If you can get your head around this, the concept really isn't very complicated.

Wow, I am amazed that none of the answers mentioned leap seconds.

A day is defined by the average time it takes 'the sun to rotate around earth'. See the picture below, 24 hours passed between step 1 and 3. The time between step 1 and 2 is slightly shorter (~4 minutes shorter) and is called sidereal day. So the a day the reference point is the Sun, while for the sidereal day the reference are celestial objects.

Unfortunately, as a clever person may note, the period of Earth's rotation can vary in time, but the definition of 1 second is fixed (based on cesium radiation cycles). If we define a day as a 24*3600 seconds then it will also be fixed and hence unable to accommodate the variability of Earth's rotation period. We are lucky as the average solar period is currently very close to 24*3600 seconds.

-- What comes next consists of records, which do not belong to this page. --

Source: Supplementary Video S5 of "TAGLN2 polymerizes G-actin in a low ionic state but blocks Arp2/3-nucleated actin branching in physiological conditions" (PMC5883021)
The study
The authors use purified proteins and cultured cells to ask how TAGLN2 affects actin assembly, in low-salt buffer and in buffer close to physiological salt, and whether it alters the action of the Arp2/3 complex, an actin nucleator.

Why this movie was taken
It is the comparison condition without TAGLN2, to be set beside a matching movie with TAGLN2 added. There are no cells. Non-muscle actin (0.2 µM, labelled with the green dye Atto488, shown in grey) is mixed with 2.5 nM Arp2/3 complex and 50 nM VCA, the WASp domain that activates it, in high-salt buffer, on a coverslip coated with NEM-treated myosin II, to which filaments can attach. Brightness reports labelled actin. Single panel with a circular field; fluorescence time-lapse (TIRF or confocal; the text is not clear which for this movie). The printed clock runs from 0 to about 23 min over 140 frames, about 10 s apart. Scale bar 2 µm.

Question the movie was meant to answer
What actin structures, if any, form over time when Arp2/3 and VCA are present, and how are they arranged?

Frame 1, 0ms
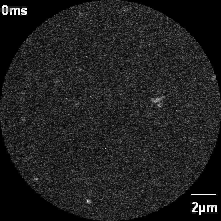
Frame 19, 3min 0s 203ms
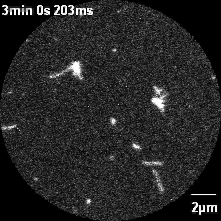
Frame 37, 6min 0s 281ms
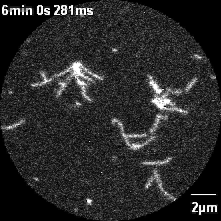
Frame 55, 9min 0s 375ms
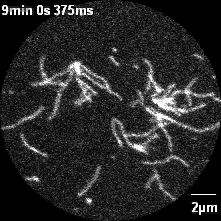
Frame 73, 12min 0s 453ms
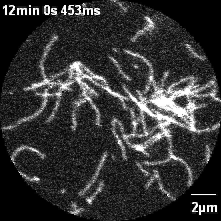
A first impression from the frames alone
Compact actin spots stay dormant for minutes, then filaments appear on or beside them. Seen: the bottom and lower-left spots are present in the first frame and show no resolvable arm for about 8–10 min. The lower-left spot then elongates into a short curved piece at about 8:30–9:50. The bottom spot gains an arm between 10:30 and 11:10, and the arm's angle changes by 11:40 as if pivoting on the spot. A filament also appears beside the top-centre spot at about 8:30–9:00, and two earlier spots lie on the path of the curved filament. Inference: the spots may be dormant or capped seeds, actin–Arp2/3–VCA aggregates that nucleate late, or sticky sites that catch passing filaments. A free seed would be expected to elongate at once, so the long delay is not explained by the background.

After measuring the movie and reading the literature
A waiting actin dot later carries a filament
Of three actin dots named by the first reader, one stays short for about 11 minutes and then carries a filament that appears within 10 seconds, one brightens before slowly growing an arm, and one only has a filament start nearby; whether the wait has anything to do with the Arp2/3 nucleator is not settled.

Against the reading first: the one clean control without Arp2/3 or TAGLN2 (S3) gave no tracked dot waiting 8 minutes (0 of 12, against 6 of 25 here), so it is not shown that such waits occur equally without Arp2/3. The decisive tests, labelled Arp2/3 and matched omission, cannot be run on these files.

Actin filaments in this assay grow from seeds caught on the glass, so a dot that waits before sprouting deserves a check. Of the three named dots, one fits. The bottom spot shows no resolved arm to frame 65, with only modest brightness change. At frame 66 it carries an arm about 1 µm long; the arm swings from 5 to 57 degrees with its base fixed, reaches about 1.9 µm, then stops lengthening. The lower-left spot nearly trebles in brightness in one frame at about 6:20, then from frame 51 extends an arm smoothly at about 10 nm/s. The filament near the top-centre spot starts 0.88 µm away and does not visibly join it.

Some suddenness reflects what is in view. Filaments on the glass lengthen at 6-16 nm/s, yet whole filaments of about 2 µm appear in one frame at frames 44 and 47, and one step bridges two central spots at frame 24. S3 shows two such arrivals without Arp2/3. I infer growth outside the imaged layer followed by capture; this was not imaged. It applies to one of the three named spots, as the other two show gradual growth.

Nor does it remove the delay. Extrapolated at 10 nm/s, the bottom arm began near frame 60, leaving about 9.5-10 minutes without growth. Ordinary stalled seeds are the favoured account: two short stubs in S3 stay short by eye, and long waits were tracked in S2, S4 and S6, though not checked individually. The stubs are not round dots, and the tracker disagreed about one.

Isolated starts were not more frequent within 1.5 µm of spots than chance, though their median distance was shorter (p=0.037).

The source paper plots non-extending seeds (Fig 3d) and circles initial seeds (Fig 3e), but gives no waits and uses this assay only for branch density (Fig 5e). Published Arp2/3 asters that sprout later need fascin.

Verdict: a real wait in one spot and a shorter one in a second, most likely stalled seeds plus late landing; cause untested, low interest.

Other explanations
1. Actin-Arp2/3-VCA aggregate nucleating late: about 15%. For: no wait >=8 min by tracker in the clean control S3 (0/12); the bottom spot holds about 0.5 µm worth of actin in a small area (approximate because of clipping). Against: long tracker waits in S4 and S2 without Arp2/3 (unvetted, TAGLN2 present), two stalled stubs in S3 by eye. The decisive tests, labelled Arp2/3 or VCA and omission in the same session, cannot be run here.
2. Sticky site catching an unrelated filament: about 15%. For: one-frame arm at bottom, one-frame brightening at lower-left. Against: the lower-left arm grows smoothly from the spot; no isolated start lay within 0.5 µm (arms on spots excluded).
3. Spot is the foot of an upright or looped filament: plausible for the pair joined at frame 24; neither shown nor excluded for the bottom spot.
4. Stall by NEM-myosin attachment, light damage or trace capper: possible causes within the favoured account; not separable.
5. Splice or drift artefact: rejected; neighbours stay still, no duplicate frames.
Remaining about 10%: something else.

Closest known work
Nearest opened: PMC5883021 (the source) plots seeds that do not extend (Fig 3d) and initial seeds (Fig 3e). What is left as new: wait times for individual spots, and one spot in the Arp2/3 condition seen to wait and then carry a swinging arm. PMC2538570 (opened, passages only): Arp2/3-VCA asters from which bundles emerge later; differs in being large asters with a fascin-dependent step. PMC3762362 and PMC10216264: abstracts only; branch-start timing on a mother filament, and crowding effects on elongation. PMC1305047 and PMC64997 could not be opened. That pauses and landing are familiar in such assays is general knowledge, not read here.

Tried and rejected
Excess of starts beside spots: not above chance at 0.5, 1.0, 1.5 µm, but the median distance was shorter than random (p=0.037), unresolved. Hidden growth as the whole explanation of the bottom delay: rejected, about 1-1.5 min of 11. Hidden growth for the lower-left arm: rejected for the visible part, which is gradual. First-minute tracker waits for top-centre (74 frames) and faint (81) spots: not used, filaments cross them. The tracker's S3 result (0/12) conflicts with my reading by eye of two stubs; not reconciled. My earlier wording that long waits "repeat in 4 of 5 movies" is withdrawn as unvetted. Searches for paused or stalled actin seeds gave no direct match.

However, in case the time of day goes out of sync we have a leap seconds such that we can make certain days slightly shorter or longer if desired - eg we can make 3rd of November 2020 last 24*3600 + 1 seconds instead of the usual, this way we ensure that the time is always in sync.

It will be interesting to see what happens in the future when the earths rotation slows down - will we have, say 3599 seconds per hour? :) Adjusting the definition of a second or an hour is definitely a bad idea, so are constant leap seconds. I guess we will have a leap minute ~4 times a year (on regular predefined times) to keep the solar time in sync.